Een aardappel die in de loop van juli richting afrijping gaat investeert zijn energie in de knolzetting en minder in de bescherming tegen ziektes. Daarom kan in de loop van de zomer de resistentie in een ras niet meer goed tot expressie komen.

Wageningen Universiteit en Research, Louis Bolk Instituut en Delphy deden ervaring op met de rassen. Ze volgden de teelt de afgelopen jaren en stelden een factsheet op met daarin aanwijzingen om met resistentiemanagement resistenties te bewaren en optreden van phytophthora terug te dringen.
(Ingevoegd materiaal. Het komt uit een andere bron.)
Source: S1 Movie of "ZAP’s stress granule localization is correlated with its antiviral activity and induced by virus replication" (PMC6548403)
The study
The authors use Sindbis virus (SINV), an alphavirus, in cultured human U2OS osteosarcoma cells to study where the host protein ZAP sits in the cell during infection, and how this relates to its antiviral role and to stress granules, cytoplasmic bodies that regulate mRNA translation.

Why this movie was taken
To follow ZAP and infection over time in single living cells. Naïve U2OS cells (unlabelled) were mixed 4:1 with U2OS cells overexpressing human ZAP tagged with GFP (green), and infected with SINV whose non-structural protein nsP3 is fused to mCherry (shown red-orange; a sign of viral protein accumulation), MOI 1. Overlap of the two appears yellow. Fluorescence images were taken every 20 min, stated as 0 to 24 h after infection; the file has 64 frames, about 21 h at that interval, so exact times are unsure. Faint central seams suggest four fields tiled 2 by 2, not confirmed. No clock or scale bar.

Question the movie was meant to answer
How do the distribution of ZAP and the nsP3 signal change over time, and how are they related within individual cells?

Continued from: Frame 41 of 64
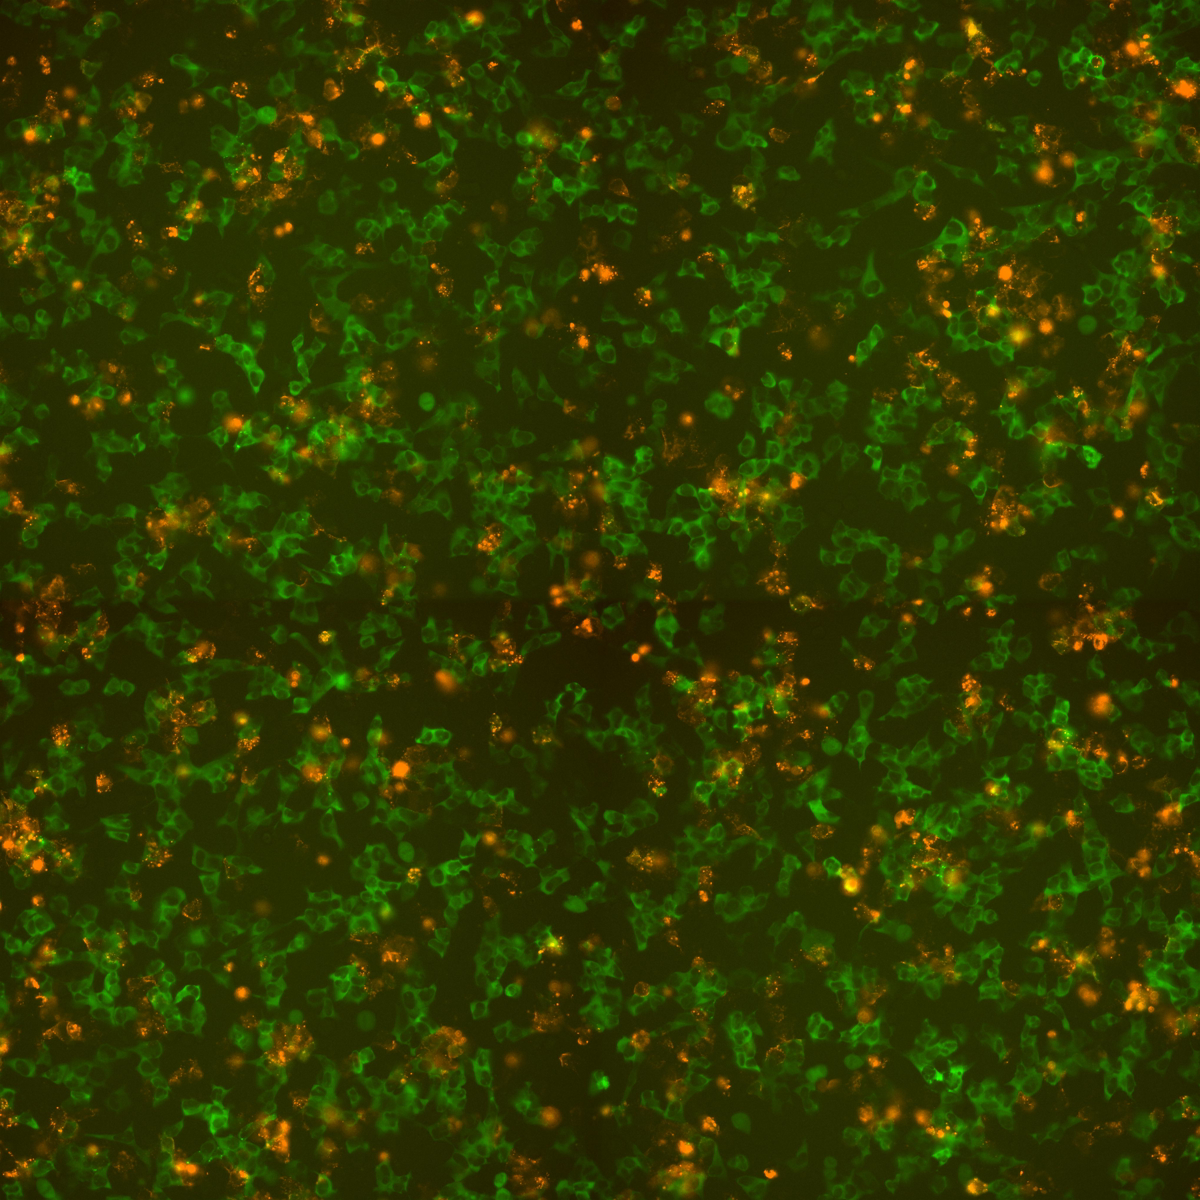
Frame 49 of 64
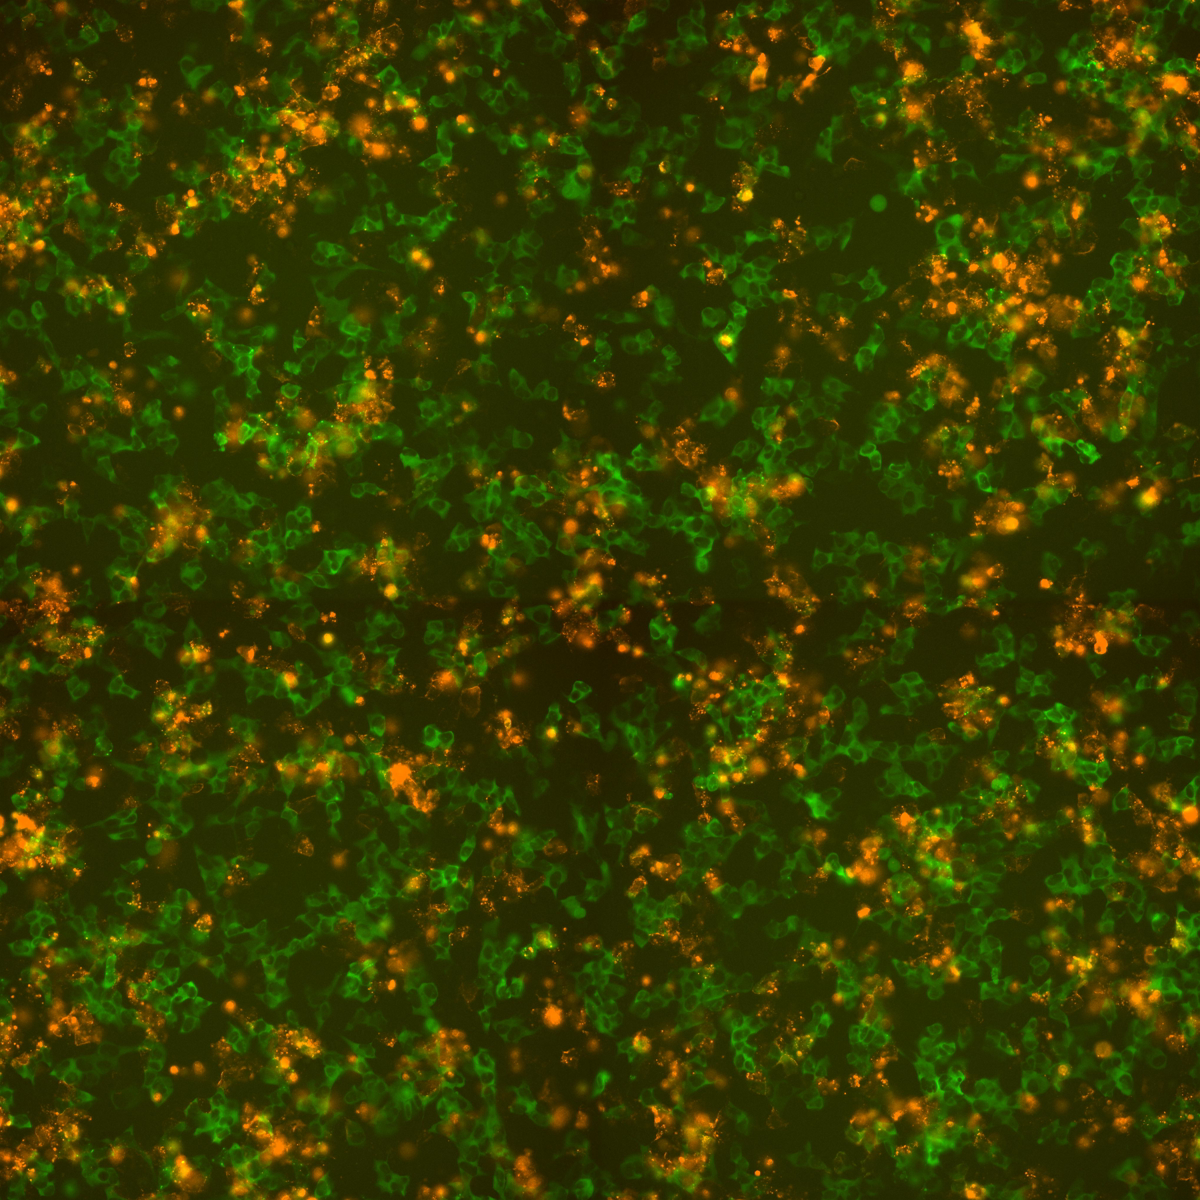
Infection is consolidating into larger foci, and more ZAP-GFP cells in or near them gather ZAP into dots. Over about 2 h 40 min, the nsP3-mCherry area doubles and fills in around earlier positives, most clearly in the dense upper-right cluster, where newly granular cells now surround older compact, bright ones. This stage gradient strengthens the case for local second-round spread, though delayed first-round infections in naïve patches could contribute.

In the left-central focus, one ZAP-GFP cell carries a string of ZAP dots around its edge by about 15 h, when nsP3 there is still very low; nsP3 signal over it rises only near the end of the interval, partly as glow from neighbours. ZAP dots here seem to come before viral protein. In the upper part of the field, another ZAP-GFP cell shows a row of dots with no nsP3 at all, although an infected cell lies just beside it. A signal too early or too weak to make visible nsP3 may be enough to gather ZAP, perhaps viral RNA itself; that is a guess. Most other ZAP-GFP cells stay diffuse.

ZAP-GFP cells also keep dividing. In the upper middle, one becomes round and evenly filled with ZAP within 20 min, elongates, and splits into two cells that spread again: mitosis, not infection. A faint nsP3 patch already lay beneath it, in an elongated shape of its own that stays put while the ZAP-GFP cell divides. That patch, probably a naïve cell, then contracts to a bright ball against the daughters, so it is an overlap rather than a double-positive cell.

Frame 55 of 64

Volgens Maaike Raaijmakers van BioNext is het de bedoeling om dit jaar de robuuste aardappelrassen, rassen die resistent zijn of vroeg afrijpend en veldtolerant, onder alle telers te promoten. De focus verlegt zich dan van enkel biologische telers naar de gangbare telers. Resistentiemanagement is onderdeel van het verhaal daarbij.

Veldwaarnemingen

Telers dienen dus alert te zijn op optreden van de aardappelziekte in het veld. Regelmatig door het veld gaan is daarbij het eerste waar ze aan moeten denken. Bij gevaarlijk weer zijn waarnemingen om de paar dagen nodig, bij droog weer volstaat eens per week waarnemen. Volgens de factsheet is het vooral opletten geblazen bij sporulerende phytophthora.

Maatregelen bestaan uit het verwijderen, vernietigen en afdekken van haarden en aangetaste planten en van de buurplanten. Met een goed bewaarregime kan de teler overleven van de ziekte in de bewaarcel sterk beperken. Conclusie bij de teelt van phytophthoraresistente rassen is dat met de teelt daarvan de aandacht voor verspreiding van de ziekte van belang blijft.

De foto toont telers bij het proefveld voor robuuste aardappelrassen op SPNA-proefbedrijf Kollumerwaard.